Would you repeat every entry below word for word but drop the images?

══ Data extracts

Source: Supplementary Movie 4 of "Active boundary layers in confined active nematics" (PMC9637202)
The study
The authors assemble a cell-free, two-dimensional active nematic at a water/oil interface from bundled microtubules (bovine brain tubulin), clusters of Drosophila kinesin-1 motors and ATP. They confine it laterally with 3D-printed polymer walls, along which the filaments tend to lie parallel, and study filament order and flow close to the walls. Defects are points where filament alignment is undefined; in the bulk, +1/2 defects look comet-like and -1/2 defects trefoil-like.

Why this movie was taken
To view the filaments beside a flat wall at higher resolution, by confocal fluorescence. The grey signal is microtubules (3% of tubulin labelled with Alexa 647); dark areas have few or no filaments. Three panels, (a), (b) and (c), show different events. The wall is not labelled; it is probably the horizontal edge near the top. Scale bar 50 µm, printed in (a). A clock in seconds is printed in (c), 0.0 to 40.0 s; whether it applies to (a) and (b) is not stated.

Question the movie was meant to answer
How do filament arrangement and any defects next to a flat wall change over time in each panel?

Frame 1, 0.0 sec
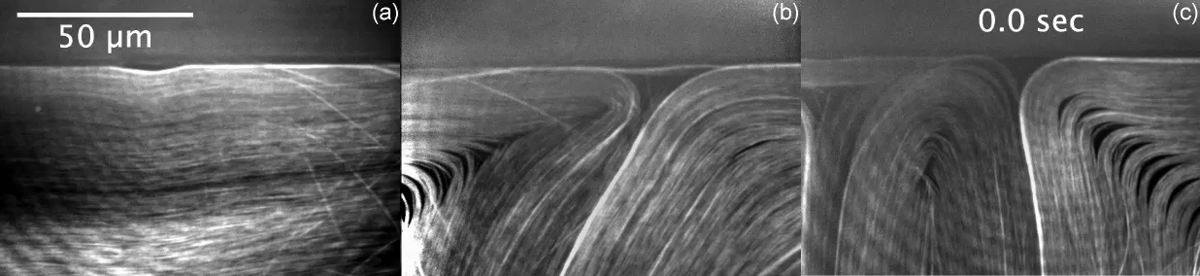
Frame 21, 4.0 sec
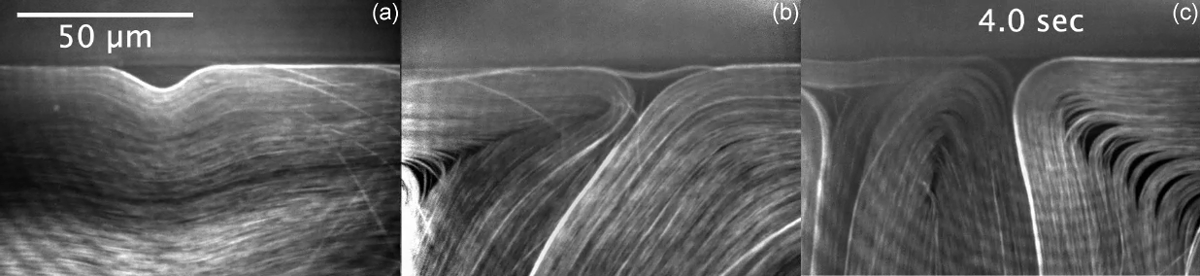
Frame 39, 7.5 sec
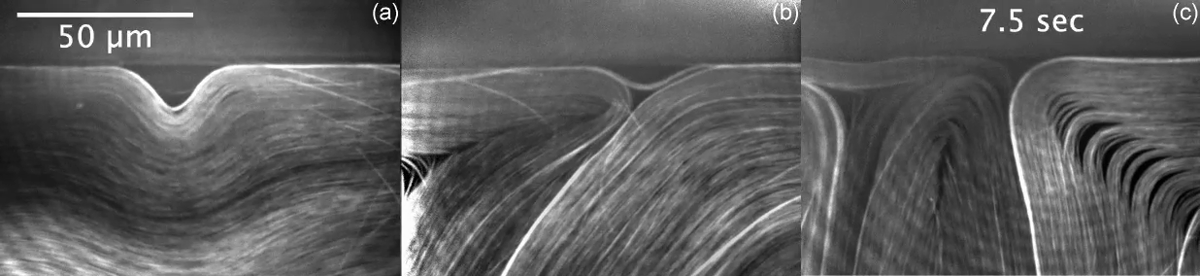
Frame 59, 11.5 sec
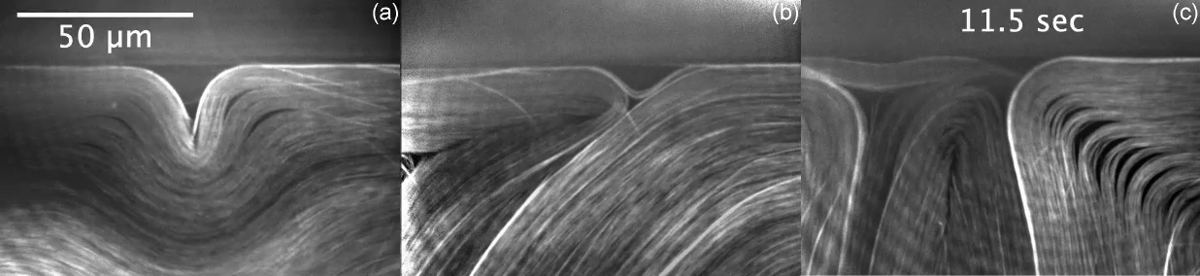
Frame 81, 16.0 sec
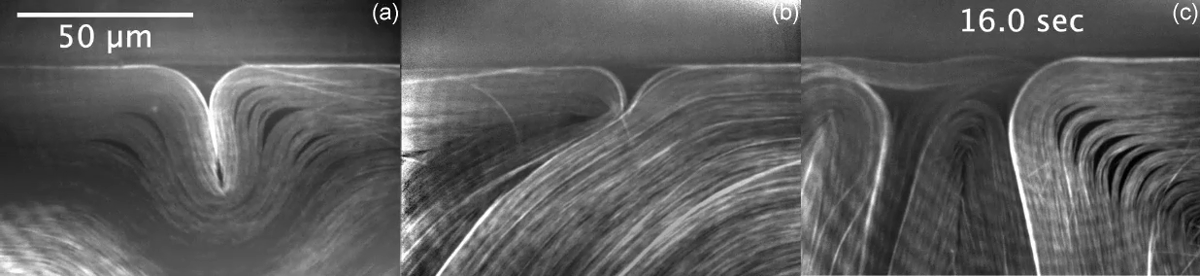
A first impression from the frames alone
Bend opens regularly spaced rows of crescent cracks, and the row in (c) leads to a +1/2 core. Seen: the dark gaps are not random. They form ordered rows of similar crescents stacked along the line of strongest bending, in all three panels. In (c) the row starts with about ten crescents, then becomes fewer, broader gaps nested around a +1/2-like core that appears at the field's right edge. Those in (b) close or leave within about 12 s. Inference: the sheet may relieve bend by periodic delamination with a preferred spacing, perhaps set by bundle thickness and cohesion. The crack line may mark the axis ahead of a forming or arriving core.

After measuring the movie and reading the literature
Bent filament sheets open rows of gaps
In three of three filmed events, sharply bent sheets of motor-driven microtubules beside a wall show a file of crescent gaps, a feature the authors already describe as "crimps"; that bending causes them, and that their spacing is special, are not tested by the movie.

What is untested comes first. Nothing in this movie varies stiffness, cohesion or activity, and there is no z-stack, so the cause of the gaps, a mechanism for their spacing, and whether they are truly empty remain inference.

What is seen is clear. In three of three panels, crescent-shaped dark gaps stand in single file along a sharp bend in the filament sheet. In (c) there are 7-10 of them over the first 18 s, each about 12-16 µm long and 2-4 µm at the widest, with centres 6.2 µm apart on average. In (a) they are absent at frame 30 and present by frames 50-60 as the fold sharpens. In Supplementary Movie 2 a chain of such gaps lies beside the wall defect in ten of ten frames viewed, ragged in one.

They sit on the bend. In (c), gaps fill at most 0.3% of the least-bent quarter and about 30% of the most-bent tenth; in (a), the association beats shifted masks in five of five frames. Some measurements went the other way. In (c) the shifted-mask test was not clearly passed in any of five frames, because the row is one long object. Splay was raised at gaps in some frames. A first bend map showed almost no correlation, and gap area in (a) slipped late while bend still rose slightly. Panel (b) was not measured.

A preferred spacing is not shown. The one measured row is more even than random points, but no more than gaps that cannot overlap; autocorrelation is weak, and in Movie 2 gaps become larger and farther apart along a row. The link to a +1/2 core is one event of three. The row in (c) points near where a core is later seen, then misses it at frames 119 and 136, while rows in (a) and Movie 2 flank a fold or a wall defect. Following bend is enough to explain this.

The source paper already reports the feature. It says stiff filaments cannot accommodate the curvature, so voids appear as 'crimps' beside the wall defect, and marks the rows in Fig. 2a. Its peer review file describes dark regions piled up along the bending axis, uses the still of this event from Supplementary Fig. 4, and states that the filaments are not broken. A separate study of the same kind of material places the pushing-apart of microtubules at high curvature.

What remains new is a rough spacing from one row, so interest is low.

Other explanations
1. A preferred spacing set by bundle thickness and cohesion. For: 6.2 µm, CV 0.26, in 1 row. Against: an exclusion distance covers that CV; autocorrelation is weak; in Movie 2 gaps grow along a row (frame 601 lower row: 41, 63, 40, 154, 680 px²; spacings about 14, 13, 12, 28 px). About 0.15.
2. The row marks the axis of a forming or arriving core. For: 1 event, (c). Against: the line misses at frames 119 and 136; the core enters at the field edge, so its earlier path is unseen; in (a) rows lie on both shoulders of the fold, and in Movie 2 they flank the wall defect. A bend ridge ahead of a comet-shaped core is plain geometry. Predictive reading about 0.1.
3. True fracture of filaments. The authors say filaments in the row of Supplementary Fig. 4a (the event of panel c) are not broken. About 0.05.
4. Out-of-focus bending or display contrast. Contrast is processed and no z-stack exists, so this cannot be excluded; the rows also appear in Movie 2. About 0.1 as main cause.

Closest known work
Nearest: PMC9637202 (the source, opened): same movie, same feature, same proposed cause. Left as new: only a rough spacing and size from one row. PMC10321743 (opened; kinesin-microtubule nematic at an oil-water interface): regions devoid of microtubules, positive flow divergence only at high curvature, elastic effects pushing microtubules apart; the passages read do not describe ordered rows or a spacing. PMC9719553 (abstract opening only): single-microtubule breaking rises with curvature, a different process. Other searches gave nothing closer, and returned few active-nematic papers, so the literature check is thin.

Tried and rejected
First bend map: near-zero correlations, with edge artefacts visible; repeated with heavier smoothing and an interior polygon. That choice was made after seeing the first result. A spacing script returned nothing and was rerun. Gap area in (a) before frame 45 is fibre texture. The Movie 2 blob count (9-32 per sampled frame) does not separate rows from other dark bands and is not used. Movie 2 spacing is in pixels only; the scale was not calibrated. Spacing and bend in (b) were not measured: the left edge is saturated and the row leaves the field.

════

[Your solution]
Source: Supplementary Movie 4 of "Active boundary layers in confined active nematics" (PMC9637202)
The study
The authors assemble a cell-free, two-dimensional active nematic at a water/oil interface from bundled microtubules (bovine brain tubulin), clusters of Drosophila kinesin-1 motors and ATP. They confine it laterally with 3D-printed polymer walls, along which the filaments tend to lie parallel, and study filament order and flow close to the walls. Defects are points where filament alignment is undefined; in the bulk, +1/2 defects look comet-like and -1/2 defects trefoil-like.

Why this movie was taken
To view the filaments beside a flat wall at higher resolution, by confocal fluorescence. The grey signal is microtubules (3% of tubulin labelled with Alexa 647); dark areas have few or no filaments. Three panels, (a), (b) and (c), show different events. The wall is not labelled; it is probably the horizontal edge near the top. Scale bar 50 µm, printed in (a). A clock in seconds is printed in (c), 0.0 to 40.0 s; whether it applies to (a) and (b) is not stated.

Question the movie was meant to answer
How do filament arrangement and any defects next to a flat wall change over time in each panel?

Frame 1, 0.0 sec
Frame 21, 4.0 sec
Frame 39, 7.5 sec
Frame 59, 11.5 sec
Frame 81, 16.0 sec
A first impression from the frames alone
Bend opens regularly spaced rows of crescent cracks, and the row in (c) leads to a +1/2 core. Seen: the dark gaps are not random. They form ordered rows of similar crescents stacked along the line of strongest bending, in all three panels. In (c) the row starts with about ten crescents, then becomes fewer, broader gaps nested around a +1/2-like core that appears at the field's right edge. Those in (b) close or leave within about 12 s. Inference: the sheet may relieve bend by periodic delamination with a preferred spacing, perhaps set by bundle thickness and cohesion. The crack line may mark the axis ahead of a forming or arriving core.

After measuring the movie and reading the literature
Bent filament sheets open rows of gaps
In three of three filmed events, sharply bent sheets of motor-driven microtubules beside a wall show a file of crescent gaps, a feature the authors already describe as "crimps"; that bending causes them, and that their spacing is special, are not tested by the movie.

What is untested comes first. Nothing in this movie varies stiffness, cohesion or activity, and there is no z-stack, so the cause of the gaps, a mechanism for their spacing, and whether they are truly empty remain inference.

What is seen is clear. In three of three panels, crescent-shaped dark gaps stand in single file along a sharp bend in the filament sheet. In (c) there are 7-10 of them over the first 18 s, each about 12-16 µm long and 2-4 µm at the widest, with centres 6.2 µm apart on average. In (a) they are absent at frame 30 and present by frames 50-60 as the fold sharpens. In Supplementary Movie 2 a chain of such gaps lies beside the wall defect in ten of ten frames viewed, ragged in one.

They sit on the bend. In (c), gaps fill at most 0.3% of the least-bent quarter and about 30% of the most-bent tenth; in (a), the association beats shifted masks in five of five frames. Some measurements went the other way. In (c) the shifted-mask test was not clearly passed in any of five frames, because the row is one long object. Splay was raised at gaps in some frames. A first bend map showed almost no correlation, and gap area in (a) slipped late while bend still rose slightly. Panel (b) was not measured.

A preferred spacing is not shown. The one measured row is more even than random points, but no more than gaps that cannot overlap; autocorrelation is weak, and in Movie 2 gaps become larger and farther apart along a row. The link to a +1/2 core is one event of three. The row in (c) points near where a core is later seen, then misses it at frames 119 and 136, while rows in (a) and Movie 2 flank a fold or a wall defect. Following bend is enough to explain this.

The source paper already reports the feature. It says stiff filaments cannot accommodate the curvature, so voids appear as 'crimps' beside the wall defect, and marks the rows in Fig. 2a. Its peer review file describes dark regions piled up along the bending axis, uses the still of this event from Supplementary Fig. 4, and states that the filaments are not broken. A separate study of the same kind of material places the pushing-apart of microtubules at high curvature.

What remains new is a rough spacing from one row, so interest is low.

Other explanations
1. A preferred spacing set by bundle thickness and cohesion. For: 6.2 µm, CV 0.26, in 1 row. Against: an exclusion distance covers that CV; autocorrelation is weak; in Movie 2 gaps grow along a row (frame 601 lower row: 41, 63, 40, 154, 680 px²; spacings about 14, 13, 12, 28 px). About 0.15.
2. The row marks the axis of a forming or arriving core. For: 1 event, (c). Against: the line misses at frames 119 and 136; the core enters at the field edge, so its earlier path is unseen; in (a) rows lie on both shoulders of the fold, and in Movie 2 they flank the wall defect. A bend ridge ahead of a comet-shaped core is plain geometry. Predictive reading about 0.1.
3. True fracture of filaments. The authors say filaments in the row of Supplementary Fig. 4a (the event of panel c) are not broken. About 0.05.
4. Out-of-focus bending or display contrast. Contrast is processed and no z-stack exists, so this cannot be excluded; the rows also appear in Movie 2. About 0.1 as main cause.

Closest known work
Nearest: PMC9637202 (the source, opened): same movie, same feature, same proposed cause. Left as new: only a rough spacing and size from one row. PMC10321743 (opened; kinesin-microtubule nematic at an oil-water interface): regions devoid of microtubules, positive flow divergence only at high curvature, elastic effects pushing microtubules apart; the passages read do not describe ordered rows or a spacing. PMC9719553 (abstract opening only): single-microtubule breaking rises with curvature, a different process. Other searches gave nothing closer, and returned few active-nematic papers, so the literature check is thin.

Tried and rejected
First bend map: near-zero correlations, with edge artefacts visible; repeated with heavier smoothing and an interior polygon. That choice was made after seeing the first result. A spacing script returned nothing and was rerun. Gap area in (a) before frame 45 is fibre texture. The Movie 2 blob count (9-32 per sampled frame) does not separate rows from other dark bands and is not used. Movie 2 spacing is in pixels only; the scale was not calibrated. Spacing and bend in (b) were not measured: the left edge is saturated and the row leaves the field.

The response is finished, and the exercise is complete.